Иван Васильевич спокойно почивал, поднялся без обычных болей и дурноты, чему причиной были, во-первых, вчерашнее камлание, а во-вторых — двухдневный отказ от Робертовых и Ричардовых лекарств. Так объяснял и он, и вечный поддакиватель Бельский. Бес их знает, снова замаялся Нагой, может, аптекари и впрямь подтравливают... Шаманы превзошли себя, после ухода государя на покой камлали до рассвета, взбодрённые и помрачённые грибами, от коих христианскую утробу вывернуло бы, как рукавичку. И в дальних сторожевых покоях слышалось их пенье, если так можно назвать убогие подвывы и вскрикивания, напоминающие первые, остерегающие вопли пытаемых: больно же!
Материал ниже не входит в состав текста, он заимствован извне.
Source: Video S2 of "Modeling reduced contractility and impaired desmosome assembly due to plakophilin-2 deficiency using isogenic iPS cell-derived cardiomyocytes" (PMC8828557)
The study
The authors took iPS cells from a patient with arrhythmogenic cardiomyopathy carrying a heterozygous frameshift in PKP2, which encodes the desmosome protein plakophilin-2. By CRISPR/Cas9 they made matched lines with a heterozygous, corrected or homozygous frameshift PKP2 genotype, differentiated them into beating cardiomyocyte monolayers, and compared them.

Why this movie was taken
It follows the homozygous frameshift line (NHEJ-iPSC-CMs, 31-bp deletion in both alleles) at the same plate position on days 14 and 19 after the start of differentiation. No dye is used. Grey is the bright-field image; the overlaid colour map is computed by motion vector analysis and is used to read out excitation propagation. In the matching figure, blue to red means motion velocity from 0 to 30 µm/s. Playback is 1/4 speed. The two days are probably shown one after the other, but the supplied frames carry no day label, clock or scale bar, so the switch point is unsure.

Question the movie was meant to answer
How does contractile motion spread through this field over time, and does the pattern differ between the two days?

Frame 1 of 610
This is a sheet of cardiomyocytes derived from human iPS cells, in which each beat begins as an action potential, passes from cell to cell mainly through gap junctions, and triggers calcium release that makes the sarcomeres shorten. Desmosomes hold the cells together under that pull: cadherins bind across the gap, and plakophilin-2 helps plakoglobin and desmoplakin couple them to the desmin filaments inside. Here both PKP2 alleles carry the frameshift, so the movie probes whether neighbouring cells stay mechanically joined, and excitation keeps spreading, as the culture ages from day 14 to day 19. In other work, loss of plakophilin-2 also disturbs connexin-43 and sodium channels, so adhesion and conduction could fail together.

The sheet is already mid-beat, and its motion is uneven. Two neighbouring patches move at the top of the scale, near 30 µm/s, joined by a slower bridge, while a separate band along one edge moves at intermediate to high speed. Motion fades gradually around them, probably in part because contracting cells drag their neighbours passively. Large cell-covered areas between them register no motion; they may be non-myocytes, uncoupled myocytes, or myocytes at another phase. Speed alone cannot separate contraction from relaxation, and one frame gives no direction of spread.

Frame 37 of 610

Возненавидевший и чертовщину и медицину, Нагой установил повсюду собственных слухачей, наказав ещё и вынюхивать в прямом смысле: от кобников и из аптеки доктора Роберта неслись такие запахи, что во времена Мал юты их одних хватило бы для возбуждения дела о злоумышлении на государя. Сам Афанасий Фёдорович подолгу простаивал под дверями шаманов. Его поразил один повторявшийся выкрик, сходный с призывным вороньим граем, звучавший запредельной страстью и надеждой на что-то несказанное, счастливое. Даже бестрепетный и сухоумный Афанасий Фёдорович поддавался его очарованию, душа смутно порывалась в некое путешествие, но скоро остывала в какой-то похмельной досаде. Толмач, раздувавшийся от исключительности своих знаний, уже едва цедивший драгоценные слова, разъяснил, что за дверями не кобник вскрикивает, а тундровый дух его устами зовёт за собой... Кого? Не государя ли? Толмач, не отвечая, поплёлся на зов Богдана Бельского, явившегося к шаманкам. Благо хоть поклонился, крапивное семя.
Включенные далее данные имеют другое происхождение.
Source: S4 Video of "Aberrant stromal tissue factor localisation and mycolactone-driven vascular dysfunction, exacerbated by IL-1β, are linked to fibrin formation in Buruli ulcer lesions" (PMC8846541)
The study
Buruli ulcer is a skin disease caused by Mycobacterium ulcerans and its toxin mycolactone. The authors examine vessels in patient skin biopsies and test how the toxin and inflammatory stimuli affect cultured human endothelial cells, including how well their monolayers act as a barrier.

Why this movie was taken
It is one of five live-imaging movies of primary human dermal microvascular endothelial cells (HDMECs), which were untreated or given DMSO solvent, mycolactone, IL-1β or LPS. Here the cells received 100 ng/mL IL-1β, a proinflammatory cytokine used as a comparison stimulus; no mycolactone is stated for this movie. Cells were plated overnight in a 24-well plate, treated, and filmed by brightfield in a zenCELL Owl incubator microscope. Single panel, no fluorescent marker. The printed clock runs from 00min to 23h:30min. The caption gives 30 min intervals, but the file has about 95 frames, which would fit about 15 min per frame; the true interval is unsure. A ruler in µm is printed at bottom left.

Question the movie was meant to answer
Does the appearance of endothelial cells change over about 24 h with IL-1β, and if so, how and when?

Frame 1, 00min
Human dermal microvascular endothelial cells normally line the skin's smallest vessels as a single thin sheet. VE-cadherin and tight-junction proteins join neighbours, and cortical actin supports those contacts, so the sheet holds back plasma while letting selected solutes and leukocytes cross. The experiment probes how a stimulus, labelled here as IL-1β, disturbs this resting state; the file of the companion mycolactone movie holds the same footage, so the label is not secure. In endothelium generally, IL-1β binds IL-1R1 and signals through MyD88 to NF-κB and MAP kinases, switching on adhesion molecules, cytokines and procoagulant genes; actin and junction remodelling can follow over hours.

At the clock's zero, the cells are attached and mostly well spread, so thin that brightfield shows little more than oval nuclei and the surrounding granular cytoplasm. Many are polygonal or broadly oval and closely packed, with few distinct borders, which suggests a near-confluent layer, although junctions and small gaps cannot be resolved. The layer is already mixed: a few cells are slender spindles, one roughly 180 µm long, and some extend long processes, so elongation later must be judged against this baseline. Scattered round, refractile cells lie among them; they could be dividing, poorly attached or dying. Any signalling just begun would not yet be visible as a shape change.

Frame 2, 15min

Бельский в тот день терзал прорицательниц каждый час. Соглядатай Нагого слышал неразборчивый лай. Только одна его угроза стала известна благодаря Горсею, видимо, подкупившему толмача, и то урезанная, может быть, в самом главном.
— Царь зароет вас живьём в землю, — пообещал Богдан Яковлевич, — за ложные предсказания! День наступил, а государь крепок и невредим!
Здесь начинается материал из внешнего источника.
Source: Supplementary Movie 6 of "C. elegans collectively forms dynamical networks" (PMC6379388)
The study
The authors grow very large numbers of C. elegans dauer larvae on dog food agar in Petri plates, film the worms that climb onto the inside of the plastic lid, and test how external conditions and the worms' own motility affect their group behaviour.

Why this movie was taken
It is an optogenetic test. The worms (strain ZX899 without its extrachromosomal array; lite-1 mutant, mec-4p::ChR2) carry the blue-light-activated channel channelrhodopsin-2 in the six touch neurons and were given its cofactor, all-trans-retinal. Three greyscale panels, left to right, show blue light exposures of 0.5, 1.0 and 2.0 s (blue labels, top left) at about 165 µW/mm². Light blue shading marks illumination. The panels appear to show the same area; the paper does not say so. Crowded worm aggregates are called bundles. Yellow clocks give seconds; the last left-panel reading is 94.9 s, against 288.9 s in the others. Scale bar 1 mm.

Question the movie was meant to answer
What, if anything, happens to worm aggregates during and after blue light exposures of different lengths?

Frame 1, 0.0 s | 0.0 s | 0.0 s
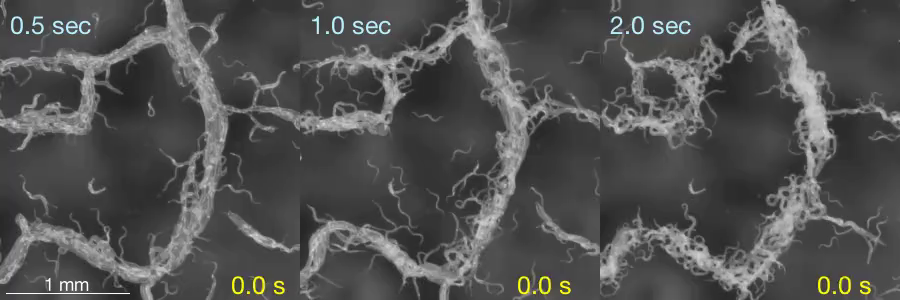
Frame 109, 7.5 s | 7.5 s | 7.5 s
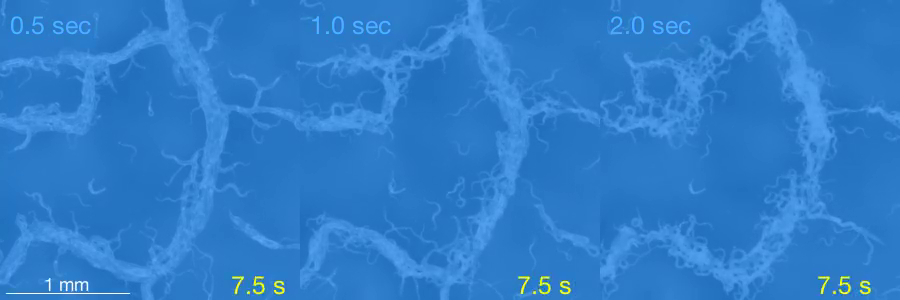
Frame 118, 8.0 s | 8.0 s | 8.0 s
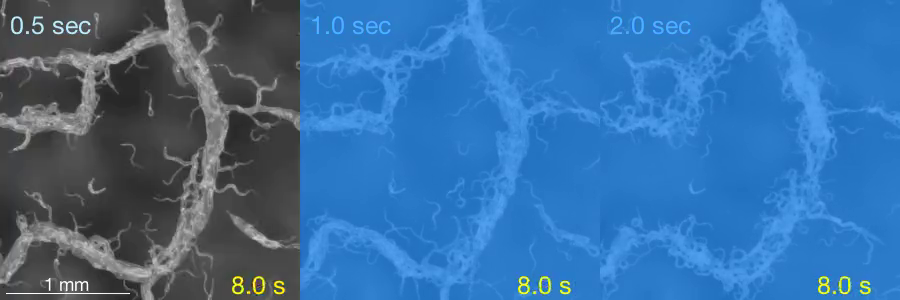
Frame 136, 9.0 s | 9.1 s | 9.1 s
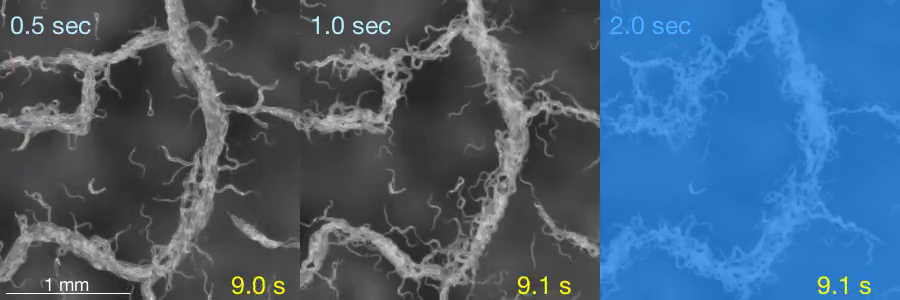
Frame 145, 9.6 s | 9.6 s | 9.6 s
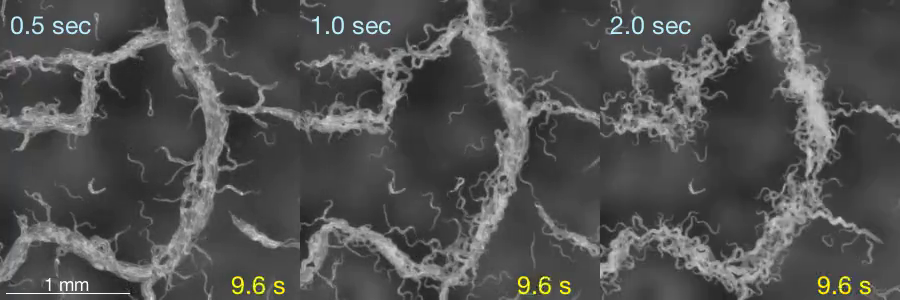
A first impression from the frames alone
The aggregate may carry a memory of earlier flashes, so apparent dose dependence could be accumulated exposure. Frames: the same landmark worm and network layout recur. The 1.0 s end state (open looped frame on the left branch, compact upper trunk, looped lower trunk, strand at lower right) closely resembles the 2.0 s start state. Loops are rare at the 0.5 s start, more common at the 1.0 s start and abundant at the 2.0 s start. Inference: the trials were probably run in that order on one network, and each flash left it looser and easier to break. That would be hysteresis in a living material, and would mean 2.0 s of light alone might not be enough to disperse a fresh bundle.

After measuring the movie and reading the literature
Three light doses, one increasingly loosened worm network
In this one film the three light doses were evidently given one after another to the same patch of worms, which was looser before each longer flash, so the lasting effect of dose cannot be separated from history or elapsed time; whether earlier flashes caused the loosening is untested.

What cannot be tested comes first. No file shows a naive bundle given one 2.0 s flash, a reversed order, timestamps, or a long unilluminated control with retinal. Whether earlier flashes caused the loosening, and whether a looser network breaks more easily, is therefore untested.

What is seen concerns one network in three trials. The paper reads the trials as a dose series: no obvious change, temporary loosening, dispersal. An immobile worm lies at the same pixel in 3 of 3 panels and the blurred background matches. At 2 of 2 junctions the end of one trial best resembles the start of the next, 0.35 and 0.43 against 0.27 or less for non-adjacent states. Decorrelation suggests unfilmed gaps of one to two minutes (inferred). Starting states were unequal: 14, 30 and 52 loops, and alignment falling from 0.54 to 0.42. Lasting outcome is thus confounded with history and time in this movie. The passages, Figs 2 and 3 and supplement searches do not mention it; Figs 1 and 4 were not opened.

The stronger claim, that each flash loosens the network, is only partly supported. Loops did not step up at each flash. By hole counts they were back at baseline when the 0.5 s film ended, though a stricter counter rose from 5.0 to 8.5. In the 1.0 s trial a dip and late rise appear at 2 of 3 thresholds but not on the stricter counter. Movie 7 shows late coiling more clearly: bundles realign, then loops rise from 16 to 51 (1 of 1 movie). The 2.0 s trial spreads again about two minutes after its flash. A delayed after-effect of touch-neuron activation fits, and so does slow drift such as drying. The no-retinal control is flat (1 of 1) but lasts only 134 s on another plate.

Two tests of easier breaking were negative, both weak. With equal light to about one second, the 1.0 and 2.0 s panels had changed equally, and loop-rich spots did not lose more worms. Dose seems to matter early, motion rising 1.3-, 1.6- and 2.1-fold from baseline in one flash each, yet bundle retention at 93 s was the same for all three.

The nearest opened work, PMC6162336, reports minutes-long arousal from touch neurons but no significant enhancement of a second tap. What remains new is the design confound and a possible late coiling of bundles; hysteresis is a hypothesis.

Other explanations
(1) Slow drift (humidity on the stage, temperature, imaging lamp), about 40%. For: loosening occurred in the dark and in the unfilmed gap, not at the flashes; bundles also shifted in the 0.5 s trial (share of original bundle still occupied 0.82 at 93 s). Against: flat for 134 s without ATR, on another plate.
(2) Pure dose effect, start states incidental, about 15% as the whole story. For: early motion relative to each panel's own baseline is 1.27x, 1.63x, 2.07x (n=1 flash each), and divergence follows light-off. Against: at 93 s bundle retention is the same for all doses (0.82, 0.84, 0.82), and order tracks dose perfectly.
(3) Accumulated exposure is required and 2.0 s would not disperse a fresh bundle: about 20%, overlapping the above. Movie 7's fresh bundles look largely intact 2 s into mild light, loosen by 4-7 s and are arborised by 11.6 s. At 50 uW/mm2 these equal about 0.6, 1.2-2.1 and 3.5 s at 165 uW/mm2 if only total light matters, which is untested. Neither refutes nor proves it.
(4) Mislabelled panels or another order: under 3%.
(5) Habituation predicts weaker later responses; not seen.
Shares for 2 and 3 concern the response, not the cause of loosening.

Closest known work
Nearest opened: PMC6162336 (opened, passages read). Taps to touch neurons cause dose-dependent locomotor arousal lasting minutes via FLP-20 and sensitise ASH responses; a second tap was not significantly enhanced. Same: minutes-long after-effect of touch neurons. Differs: individual worms, taps, no aggregates; it speaks against same-modality sensitisation.
PMC6379388 (source; opened, passages read): same data, read as dose dependence and recovery.
PMC10523214 (opened, passages read): worm blobs as active entangled matter; other worms; no flash-history effect in the passages.
PMC3750945 (not opened, search abstract): tap habituation, opposite direction.
Left as new: the sequential-trial confound in this movie and a possible late coiling of bundles. Searches 26-28, 31-34 and 38 found no report of either; coverage is limited to titles and abstracts.

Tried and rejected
Against or neutral: (a) local test, loop-rich tiles vs later loss: no relation in 3 of 3 panels after brightness correction, except a marginal trend in the 0.5 s panel at 90 s (partial rho -0.27, p=0.07). (b) Dose-matched change: at 0.5 s the 2.0 s panel changed slightly more than the 1.0 s panel (1-r 0.026 vs 0.014; baselines 0.022 vs 0.018), at 1 s equal; limited by overlay contrast of about 0.31 and every 8th frame kept. (c) Bundle retention at 93 s equal across doses. (d) Coherence shows no trend through the 1.0 s trial. (e) Loop trends within trials disagree between counters. (f) Movie 2: isolated worms, uninformative on coiling. (g) Movie 3 decoded, not analysed. The frozen left panel after 94.9 s was excluded.

— Не гневайся, барин, — бестрепетно отвечали тундровые ведьмы. — День завершается закатом!
Так ли уж осердился государь, оставшись жив вопреки предсказанию? На его месте Афанасий Фёдорович дал бы им денег и выбил из Кремля. Сердился Бельский. Он не был умным человеком, но был силён той нутряной хитростью, которая сама не ведает, как побеждает умного. И чародейство отвечало его звериной интуиции, он верил в сны, гадания, тем паче — звёздные. Кто ведает, рассудок видит дальше или это глубинное чутьё, только Богдан Яковлевич орал на ведьм, как на холопок, не исполнивших урочное. Ещё меньше у государя побуждений угрожать шаманкам — коли-де не умру, закопаю! Он, верно, с утра пришипился радостно, как мышь, избегнув когтей, и одного желает — тихо дожить до вечера, не дразня бесов.